ECLI:NL:CRVB:2011:BR4303
Centrale Raad van Beroep
- Hoger beroep
- Rechtspraak.nl
Afwijzing verzoek om herziening van een eerdere uitspraak inzake deelname aan de vrijwillige voortgezette verzekering AOW
In deze zaak heeft de Centrale Raad van Beroep op 5 augustus 2011 uitspraak gedaan op een verzoek om herziening van een eerdere uitspraak van de Raad van 31 december 2008. Verzoeker, die in het verleden premies voor de Algemene Ouderdomswet (AOW) heeft betaald, verzocht om herziening van de afwijzing van zijn verzoek om deelname aan de vrijwillige voortgezette verzekering. De Sociale verzekeringsbank (Svb) had eerder geoordeeld dat verzoeker niet in aanmerking kwam voor deze verzekering, omdat er geen feiten of omstandigheden waren die dit rechtvaardigden. Tijdens de zitting op 24 juni 2011 was verzoeker niet aanwezig, maar de Svb werd vertegenwoordigd door mr. M.F. Sturmans.
De Raad overwoog dat het bijzondere rechtsmiddel van herziening enkel kan worden ingeroepen op basis van nieuwe feiten of omstandigheden, zoals vastgelegd in artikel 8:88 van de Algemene wet bestuursrecht (Awb). Verzoeker heeft echter geen nieuw feit of nieuwe omstandigheid kunnen aanvoeren die de eerdere beslissing zou kunnen veranderen. De Raad bevestigde dat de eerdere uitspraak van de rechtbank Roermond, die de afwijzing van de Svb had bekrachtigd, terecht was.
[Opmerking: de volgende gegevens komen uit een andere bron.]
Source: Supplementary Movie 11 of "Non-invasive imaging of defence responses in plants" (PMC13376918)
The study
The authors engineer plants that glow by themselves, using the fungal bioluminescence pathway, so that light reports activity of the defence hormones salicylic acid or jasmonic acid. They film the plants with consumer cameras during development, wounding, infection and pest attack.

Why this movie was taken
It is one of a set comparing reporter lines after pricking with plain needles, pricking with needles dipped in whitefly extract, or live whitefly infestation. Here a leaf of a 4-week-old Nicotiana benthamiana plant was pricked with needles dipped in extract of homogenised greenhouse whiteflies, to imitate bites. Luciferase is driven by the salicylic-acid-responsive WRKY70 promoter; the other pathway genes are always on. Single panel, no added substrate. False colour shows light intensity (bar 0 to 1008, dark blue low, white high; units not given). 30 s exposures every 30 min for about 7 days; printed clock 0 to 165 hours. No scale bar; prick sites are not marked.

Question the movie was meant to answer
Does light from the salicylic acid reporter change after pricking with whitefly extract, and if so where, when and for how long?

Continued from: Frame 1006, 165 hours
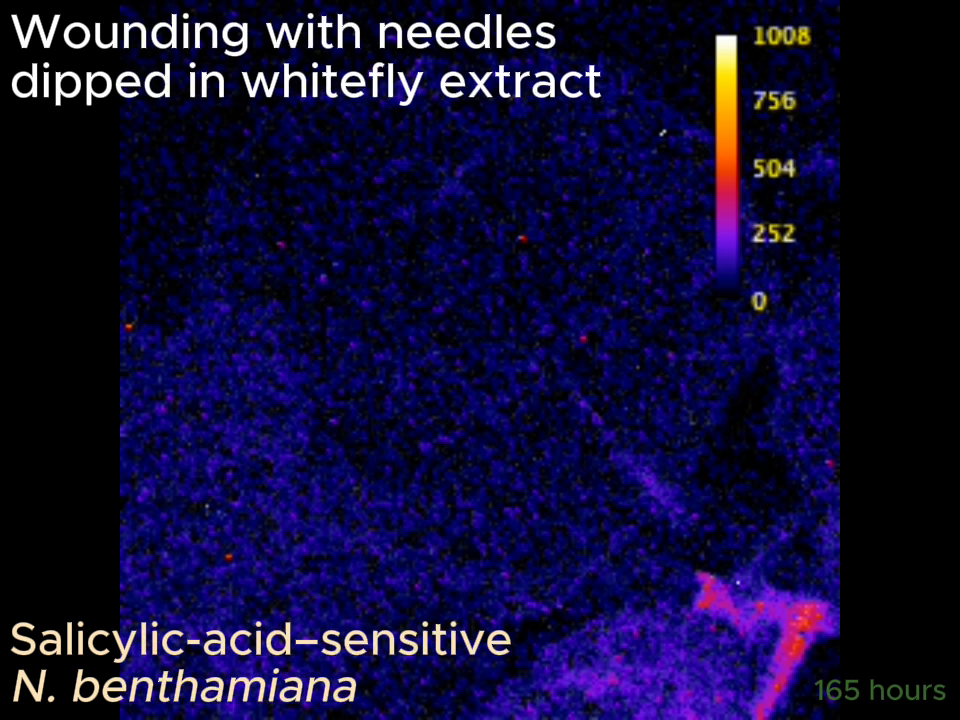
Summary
The leaf makes its own luciferin from caffeic acid through always-on fungal enzymes, while the WRKY70 promoter controls luciferase. Light therefore reflects both salicylic acid signalling and luciferin supply. At 0 hours the veins dominate. Cells at discrete points, mostly in the distal blade and probably at the pricks, begin glowing at about 7–9 hours, and seven foci reach about 500–750 units by 15–19, while the veins dim slightly. Most foci then decline, but one strengthens until 26 hours, others start at about 37–47 hours, and several widen until about 45–55, as neighbouring cells probably join. From 65 to 105 hours the foci fade to a haze, as companion constitutive-luciferase leaves also dim. From about 118 hours veins, blade and old foci recover gradually, while the stem junction appears abruptly near 122, probably uncovered by leaf movement. The foci fade again after 137 hours and are indistinguishable from the blade by 165, while the stem junction still emits 400–500 units.

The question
Mostly answered for this leaf. Light rises after pricking, in small foci and not leaf-wide. It appears at about 7–9 hours, is mostly strongest at 15–20, and wanes over three to four days with a brief return near 120–137. The 0-hour frame lacks these foci; 15 hours shows them strong, 55 widened, 85 faint, and 165 gone. The stem also brightens, but no systemic response can be established. Prick sites are unmarked, so matching foci to wounds is an inference. The plain-needle companion has only a few small spots, none above about 400 units, some present from the start, so the extract probably strengthens the response. In the constitutive companion, extract pricks stay dark with faint rims, so luciferin supply alone is unlikely to make the early foci. Each treatment is one leaf, and the plain-needle leaf's veins barely glowed at the start, so replicates are needed.

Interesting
1. Foci start at different times and some widen to about 55 hours. Neighbouring cells may be recruited by salicylic acid or another signal, or microbes from the extract may be growing. I am confident of the timing and widening, but unsure of the cause. Late starts also occur in the live-whitefly companion. Compare sterile-filtered extract, plate microbes from the punctures, and test plants expressing the salicylic-acid-degrading enzyme NahG.

2. Old foci and veins recover from about 118 hours. The constitutive and live-whitefly companions turn upward within an hour or two of this, suggesting a shared rhythm or treatment, but the constitutive blade gains only about 15%. Renewed luciferin may reveal leftover luciferase, leaf angle may change, or salicylic acid may rise again. I favour a shared trigger, but am unsure how it acts. Add luciferin during the decline, measure WRKY70 transcripts and salicylic acid, and log watering and handling.

3. Veins dominate at 0 hours, about ten times the blade here against 1.6 times in the constitutive leaf, and they dim here while the constitutive leaf brightens slightly. Vein cells may start with raised WRKY70 activity that subsides; competition with wounds for precursors is speculative. Film unpricked WRKY70 leaves, measure vein WRKY70 transcripts, and feed caffeic acid.

De Raad concludeerde dat het verzoek om herziening moest worden afgewezen, en er was geen aanleiding voor een proceskostenveroordeling.
De uitspraak werd gedaan door E.E.V. Lenos, in aanwezigheid van griffier M.R. van der Vos, en werd openbaar uitgesproken op dezelfde datum. De Raad benadrukte dat het herzieningsverzoek niet bedoeld is voor een hernieuwde discussie over de zaak, maar enkel voor het aanvoeren van nieuwe feiten die niet eerder bekend waren.